O primeiro mês do ano já se encerrou e com isso fica a reflexão quanto a quais promessas de ano novo ainda devem seguir com projetos e possíveis execuções, e quais outros tantos vão ficar apenas no papel.

O mercado financeiro no nosso país está passando por um momento único, a economia como um todo está desabrochando sob um novo aspecto, que pode ser encarado sob diferentes lentes, como um momento positivo e ao mesmo tempo incerto e volátil. A taxa básica de juros na economia (Selic) permanece em sua mínima histórica, mirando ainda mais uma queda de 4,5% ao ano para 4,25%, de acordo com o relatório Focus (BCB).

A inflação (IPCA) permanece controlada em patamares próximos a 3,5% ao ano. Ainda assim, o desemprego continua em níveis dignos de nota, o crescimento econômico inicia o seu movimento a passos mais lentos do que o esperado, e o cenário político nacional e internacional permanece sendo a pauta das volatilidades dos mercados. E com isso, especialistas respondem todos os dias a perguntas do tipo: Como investir em 2020? Quero mencionar alguns dos erros que não devem ser cometidos ao realizar investimentos nesta nova década.

Evite a presunção da experiência. O cenário que o Brasil está passando é único, seja por conta dos movimentos de mercado ou pela tecnologia envolvida e a velocidade da informação. Sua experiência no mercado financeiro sem dúvida poderá auxiliar muito na tomada de decisão ao investir neste novo ano, porém, saiba que você está muito longe de possuir todas as respostas. Hoje mais do que nunca é imprescindível o aprendizado contínuo, portanto, leia todos os dias as notícias de mercado, informe-se diariamente quanto as novidades relacionadas a regulamentação de novos produtos ou novas formas de se interagir com os mesmos. E caso perceba que essa dinâmica não lhe apetece, saiba se apoiar em quem esteja dentro dessa rotina, seja através de um parceiro de negócios ou assessor de investimentos.

Conhece a ti mesmo, com profundidade. Sim, você já está bem habituado com esse aforismo, talvez não nesse contexto. Diariamente, me deparo com investidores que se julgam arrojados, ou conservadores e que respondem os seus questionários de perfil de investidor como tal, porém, por várias vezes, suas atitudes contrastam do resultado ali apresentado. Caso você tenha um perfil arrojado, compreenda o que ele é: Como você lida com as oscilações negativas em seu patrimônio? Como você encara a volatilidade de uma operação que tem a sua expectativa no longo e não no curto prazo?
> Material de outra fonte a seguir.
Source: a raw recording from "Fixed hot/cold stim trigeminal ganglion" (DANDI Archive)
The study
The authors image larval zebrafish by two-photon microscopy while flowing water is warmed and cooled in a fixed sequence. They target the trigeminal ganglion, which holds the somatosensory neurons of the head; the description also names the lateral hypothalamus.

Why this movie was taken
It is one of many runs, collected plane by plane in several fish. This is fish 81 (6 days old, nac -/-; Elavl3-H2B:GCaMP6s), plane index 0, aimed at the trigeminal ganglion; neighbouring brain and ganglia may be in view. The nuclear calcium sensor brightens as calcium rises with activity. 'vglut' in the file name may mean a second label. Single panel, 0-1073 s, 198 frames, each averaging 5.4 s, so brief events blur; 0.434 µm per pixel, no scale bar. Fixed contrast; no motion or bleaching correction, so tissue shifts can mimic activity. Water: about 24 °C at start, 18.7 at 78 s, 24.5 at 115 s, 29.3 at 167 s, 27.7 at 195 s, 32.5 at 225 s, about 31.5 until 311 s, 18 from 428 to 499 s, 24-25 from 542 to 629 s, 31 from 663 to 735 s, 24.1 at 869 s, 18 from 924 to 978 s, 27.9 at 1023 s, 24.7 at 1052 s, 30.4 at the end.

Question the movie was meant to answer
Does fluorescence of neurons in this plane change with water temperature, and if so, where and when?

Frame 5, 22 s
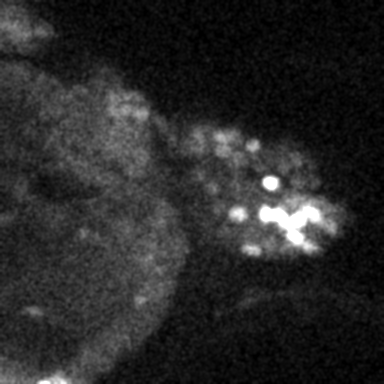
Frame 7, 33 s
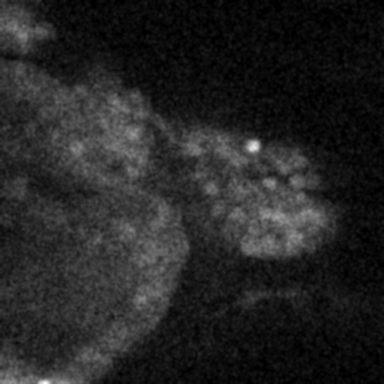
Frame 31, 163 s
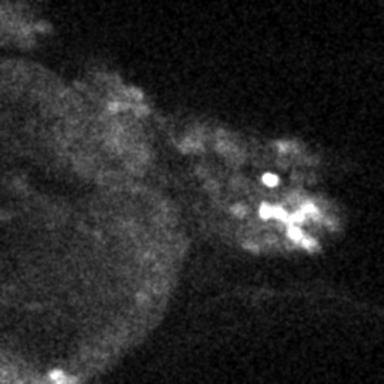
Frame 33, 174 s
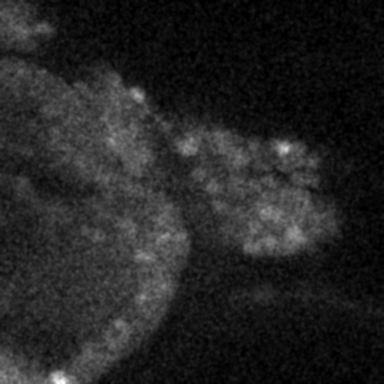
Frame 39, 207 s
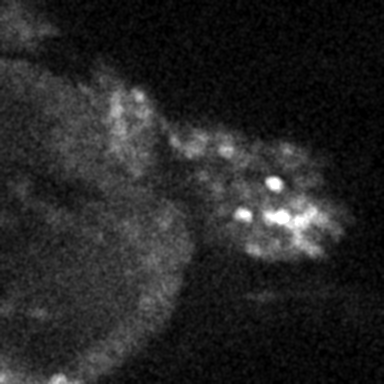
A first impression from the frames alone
Many outer-lobe bursts fall within seconds of a turning point in the water protocol. Seen (frames and notes): burst or single-cell flares occur at 16-22 s (just before the first cooling), 136 s (turn from slight cooling to warming), 202-207 s (mild cooling ended about 195 s), 316-321 s (hold ended 311 s), 637 s (hold ended 629 s), 741 s (hold ended 735 s) and 981 s (hold ended 978 s). The notes treat most of these as lacking a thermal trigger. Inference: a valve, flow or pump change at each switch may touch the head, and these mechanosensory or polymodal cells may report it, with warmth raising the gain. Turning points near 428, 499 and 924 s gave no common burst; cold could suppress these responses. Bursts at 251, 272, 681, 692 and 708 s do not fit. If true, the brightest 'warm' signal in the plane is partly a stimulus-delivery signal.

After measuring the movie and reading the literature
Ganglion bursts follow warmth, not protocol switches
Groups of nerve cells, probably in a larval zebrafish's face-sensing ganglion, flash together mainly in warm water and somewhat more often when the tissue shifts, while their apparent timing to switches of the water protocol did not repeat in five other recordings.

The turning-point idea fails replication: in five other recordings, 4 of 58 burst onsets fall within 12 s after the reader's turns, where about 6 are expected. The decisive tests, command times and isothermal switches, cannot be run from these data.

The bursts themselves are real. In the outer lobe of what is probably the trigeminal ganglion the same nuclei light together at 16-22, 136, 163, 206, 250, 272, 653, 691, 708, 740 and 996 s. Averaging over 5.4 s blurs them but could not create that repeated pattern. Two listed events, 637 and 981 s, are single-spot flares, and the first burst precedes its turn. In this movie 6 of 19 onsets follow the reader's turns where about 2 are expected, but those turns were picked from this recording. Some wider windows were nominally significant when pooled, without holding consistently across turn lists and controls. Ten of 22 turns gave no burst in any run, though few were expected there.

Warmth repeats: the rate rises from about 0.1 per minute below 23 °C to about 2.1 above 30 °C. The first warm ramp is therefore a shared burst time without any switch signal.

Movement repeats as a tendency. Brain tissue outside the ganglion is displaced more in burst frames in six of six recordings. At matched temperature, 24 of 75 onsets reach the top tenth of displacement, where 5.6 are expected. In most recordings brain pixels chosen in one half also follow the lobe in the other half; in one they do not. But 51 of 75 onsets lack such displacement, 42 of the 60 largest displacements lack a burst, and in the main movie's warm periods the link is near nil. Movement may explain some bursts; it does not explain all of them.

My reading, at about even odds, is that the fish moves more when warm and head afferents fire with the movement. Self-generated movement, its order relative to the burst, and touch as the modality are all untested. Direct warm activation and intrinsic bursting remain strong rivals: a published study saw strong spontaneous trigeminal transients in paralysed larvae, and none of its trigeminal neurons answered a water jet, which weighs against a flow trigger. Warmth shaping swim initiation is established.

The record has no command times, flow record or results, and no source paper was found. The stimulus-delivery claim is best treated as a post hoc coincidence. What remains is a caution, limited to six recordings from three fish: check movement before calling these bursts heat responses.

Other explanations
1. Fixed valve, flow or pump trigger (the reader's idea), about 7-10% as a substantial contributor. For: 6 of 19 main-movie onsets within 12 s after listed turns. Against: 4 of 58 in the other five recordings; no constant lag sign. Weak evidence only: ten of 22 major turns gave no burst in any of six runs, but temperature alone predicts only about 3 run-bursts there. Displacement near turns slightly exceeds that far from them in all six recordings (0.40-0.54 against 0.35-0.46 px), so a small mechanical effect is not excluded.

2. Direct warm-sensitive afferents, with movement a consequence or incidental, about 30%. For: steep rise of rate with temperature; 5 of 6 runs burst around the first warm peak near 166 s (1.8 expected, uncorrected p 0.008); most bursts lack large displacement. Against: bursts are brief and irregular during constant warm holds, and some occur at 22-26 °C.

3. Intrinsic spontaneous trigeminal transients or efferent drive, about 20%, overlapping. For: PMC10423815 reports strong spontaneous trigeminal transients in PARALYSED larvae. Against: displacement is raised in 6 of 6, though bursts could themselves evoke movement.

4. Tissue motion faking the brightening, under 3% for the strong bursts. Shifts of about 1 px cannot give lobe-mean rises of 0.5-1.2 dF/F in a repeated nuclear pattern (r up to 0.98). It could inflate weak events, but the displacement link is no weaker in strong ones.

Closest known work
Nearest, opened: PMC10423815 (passages read), two-photon GCaMP6s imaging of head ganglia in 4-day zebrafish. Same: trigeminal neurons respond to touch of the head skin and show strong spontaneous transients of unknown source; none responded to a 10 s water jet, which weighs against a simple flow trigger. Differs: larvae were paralysed; the passages read have no temperature series or movement link. Left as new: only the rate-versus-temperature relation and the partial displacement link.

Opened: PMC12151342 (passages read): temperature and its change guide swim initiation, and brain neurons mix temperature with behaviour. Differs: brain and behaviour, not ganglion bursts.

Not open: PMC5985529 (Haesemeyer 2018, heat-evoked swimming; title seen in a reference list).

Search openings only, not opened: PMC9522796 (partly correlated spontaneous activity in neonatal mouse trigeminal ganglion); PMC5499942 (mechanosensory feedback in zebrafish locomotion, spinal cord).

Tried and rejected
- Whole-frame displacement could be biased by the bright ganglion; not relied on.
- A first brain-only registration failed to run; the second was noisy, gave false 50-100 px shifts in fish 80, and showed the motion link clearly in only 2-3 of 6 recordings by circular shift (p 0.005, 0.048, 0.069; 0.15, 0.16, 0.60). Replaced by masked least-squares registration with known-shift tests, exact in five movies and approximate in fish 80.
- The pooled -13/+12 s test on each run's own points (58/77, circular p 0.001, temperature-matched p 0.03) uses unequal, dense breakpoint lists that cover about 60% of the time. With the 22 common turns it vanishes (42/77 against 40.0, p 0.37).
- The omnibus per-turn test (sum of squares p 0.0095, maximum p 0.15) is driven mainly by the cold trough near 79 s (slow rises, not bursts) and the first warm peak near 166 s.
- Brain sites A and B were picked because they correlate, so their peak times illustrate; the split-half test is the evidence.
- Lobe regions were drawn by hand. A large shift in fish 80 at about 180-240 s contaminates its lobe mean; a check leaves 170-245 s out.

Você consegue ficar confortável quando o cenário do mercado foge além das análises, estudos e projeções? Reflita quanto a essas questões. E no contraponto, caso você seja conservador e saiba que a taxa de juros está em sua mínima histórica, é possível compreender que não irá receber muito além disso? Entende que quando os noticiários falarem dos recordes positivos ou negativos da bolsa, você estará fora disso? A sua carteira de investimentos será como uma caminhada no parque e isso tem os seus pontos positivos e negativos, mas você deve estar consciente disso.

A zona de conforto e a procrastinação vão tentar lhe manter sentado vendo os centavos crescendo a cada mês na poupança, mas você é maior do que isso. Saiba aproveitar as oportunidades desse momento, não deixe com que os vícios nos investimentos tradicionais, o impeça de alçar voos maiores. Aproveite o dia!